> Your instructions: Output the records exactly, and drop each picture.

(Saved data entries)
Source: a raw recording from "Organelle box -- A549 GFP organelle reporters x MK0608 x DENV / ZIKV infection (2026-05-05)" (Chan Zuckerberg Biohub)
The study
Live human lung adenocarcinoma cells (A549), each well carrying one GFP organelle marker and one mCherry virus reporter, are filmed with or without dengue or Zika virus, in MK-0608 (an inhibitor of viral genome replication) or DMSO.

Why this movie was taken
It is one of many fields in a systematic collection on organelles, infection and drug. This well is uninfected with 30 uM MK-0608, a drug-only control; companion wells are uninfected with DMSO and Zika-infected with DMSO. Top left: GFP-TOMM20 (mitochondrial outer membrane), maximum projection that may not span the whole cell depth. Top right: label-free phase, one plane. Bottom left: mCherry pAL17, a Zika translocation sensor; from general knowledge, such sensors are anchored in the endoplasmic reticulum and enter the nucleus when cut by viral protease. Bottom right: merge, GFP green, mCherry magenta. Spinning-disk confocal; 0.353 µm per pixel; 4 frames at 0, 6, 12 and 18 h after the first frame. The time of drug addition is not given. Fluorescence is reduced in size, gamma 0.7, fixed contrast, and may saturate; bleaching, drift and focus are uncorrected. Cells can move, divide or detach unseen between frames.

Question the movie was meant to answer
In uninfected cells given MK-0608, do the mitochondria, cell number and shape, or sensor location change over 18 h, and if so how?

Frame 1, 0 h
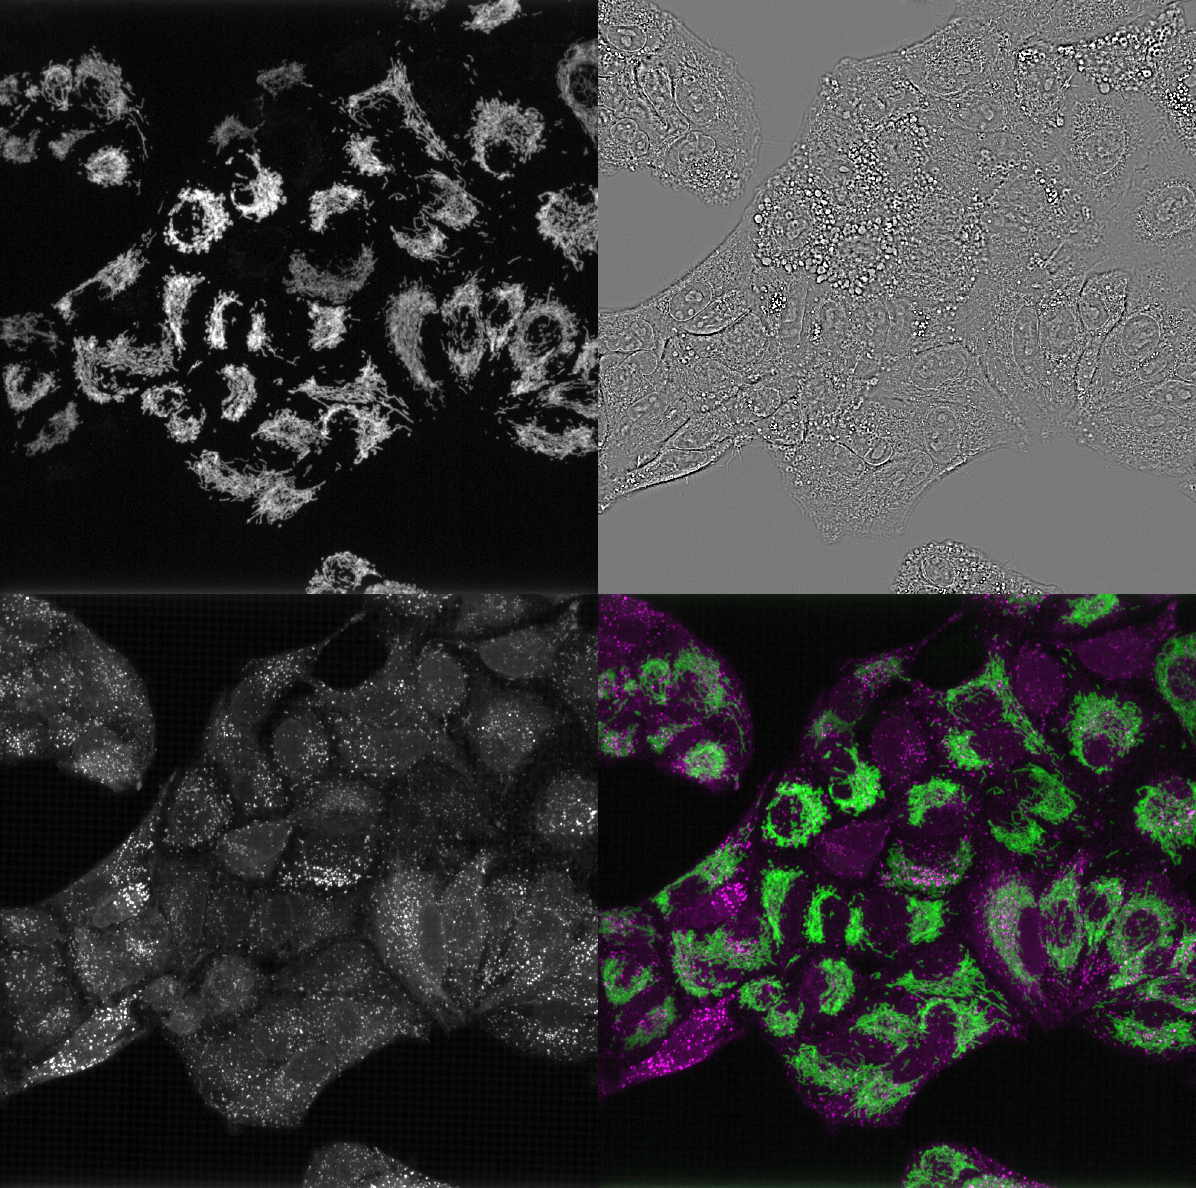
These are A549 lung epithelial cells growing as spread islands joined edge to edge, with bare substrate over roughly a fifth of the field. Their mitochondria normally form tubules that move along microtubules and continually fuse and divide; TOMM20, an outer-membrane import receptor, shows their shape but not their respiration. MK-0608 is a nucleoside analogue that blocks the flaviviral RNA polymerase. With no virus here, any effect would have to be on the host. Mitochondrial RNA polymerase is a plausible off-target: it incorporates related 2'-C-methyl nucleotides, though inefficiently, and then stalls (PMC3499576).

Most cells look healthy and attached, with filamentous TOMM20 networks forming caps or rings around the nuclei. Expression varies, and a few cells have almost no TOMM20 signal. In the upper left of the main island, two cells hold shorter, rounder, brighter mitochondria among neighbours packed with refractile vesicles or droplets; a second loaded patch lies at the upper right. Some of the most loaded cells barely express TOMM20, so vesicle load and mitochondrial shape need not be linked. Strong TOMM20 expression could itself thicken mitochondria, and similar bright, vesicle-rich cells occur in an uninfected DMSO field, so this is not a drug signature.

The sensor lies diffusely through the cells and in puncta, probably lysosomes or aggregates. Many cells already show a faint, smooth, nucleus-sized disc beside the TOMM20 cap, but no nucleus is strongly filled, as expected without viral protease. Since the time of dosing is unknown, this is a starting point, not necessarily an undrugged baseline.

> Answer to the problem:
Source: a raw recording from "Organelle box -- A549 GFP organelle reporters x MK0608 x DENV / ZIKV infection (2026-05-05)" (Chan Zuckerberg Biohub)
The study
Live human lung adenocarcinoma cells (A549), each well carrying one GFP organelle marker and one mCherry virus reporter, are filmed with or without dengue or Zika virus, in MK-0608 (an inhibitor of viral genome replication) or DMSO.

Why this movie was taken
It is one of many fields in a systematic collection on organelles, infection and drug. This well is uninfected with 30 uM MK-0608, a drug-only control; companion wells are uninfected with DMSO and Zika-infected with DMSO. Top left: GFP-TOMM20 (mitochondrial outer membrane), maximum projection that may not span the whole cell depth. Top right: label-free phase, one plane. Bottom left: mCherry pAL17, a Zika translocation sensor; from general knowledge, such sensors are anchored in the endoplasmic reticulum and enter the nucleus when cut by viral protease. Bottom right: merge, GFP green, mCherry magenta. Spinning-disk confocal; 0.353 µm per pixel; 4 frames at 0, 6, 12 and 18 h after the first frame. The time of drug addition is not given. Fluorescence is reduced in size, gamma 0.7, fixed contrast, and may saturate; bleaching, drift and focus are uncorrected. Cells can move, divide or detach unseen between frames.

Question the movie was meant to answer
In uninfected cells given MK-0608, do the mitochondria, cell number and shape, or sensor location change over 18 h, and if so how?

Frame 1, 0 h
These are A549 lung epithelial cells growing as spread islands joined edge to edge, with bare substrate over roughly a fifth of the field. Their mitochondria normally form tubules that move along microtubules and continually fuse and divide; TOMM20, an outer-membrane import receptor, shows their shape but not their respiration. MK-0608 is a nucleoside analogue that blocks the flaviviral RNA polymerase. With no virus here, any effect would have to be on the host. Mitochondrial RNA polymerase is a plausible off-target: it incorporates related 2'-C-methyl nucleotides, though inefficiently, and then stalls (PMC3499576).

Most cells look healthy and attached, with filamentous TOMM20 networks forming caps or rings around the nuclei. Expression varies, and a few cells have almost no TOMM20 signal. In the upper left of the main island, two cells hold shorter, rounder, brighter mitochondria among neighbours packed with refractile vesicles or droplets; a second loaded patch lies at the upper right. Some of the most loaded cells barely express TOMM20, so vesicle load and mitochondrial shape need not be linked. Strong TOMM20 expression could itself thicken mitochondria, and similar bright, vesicle-rich cells occur in an uninfected DMSO field, so this is not a drug signature.

The sensor lies diffusely through the cells and in puncta, probably lysosomes or aggregates. Many cells already show a faint, smooth, nucleus-sized disc beside the TOMM20 cap, but no nucleus is strongly filled, as expected without viral protease. Since the time of dosing is unknown, this is a starting point, not necessarily an undrugged baseline.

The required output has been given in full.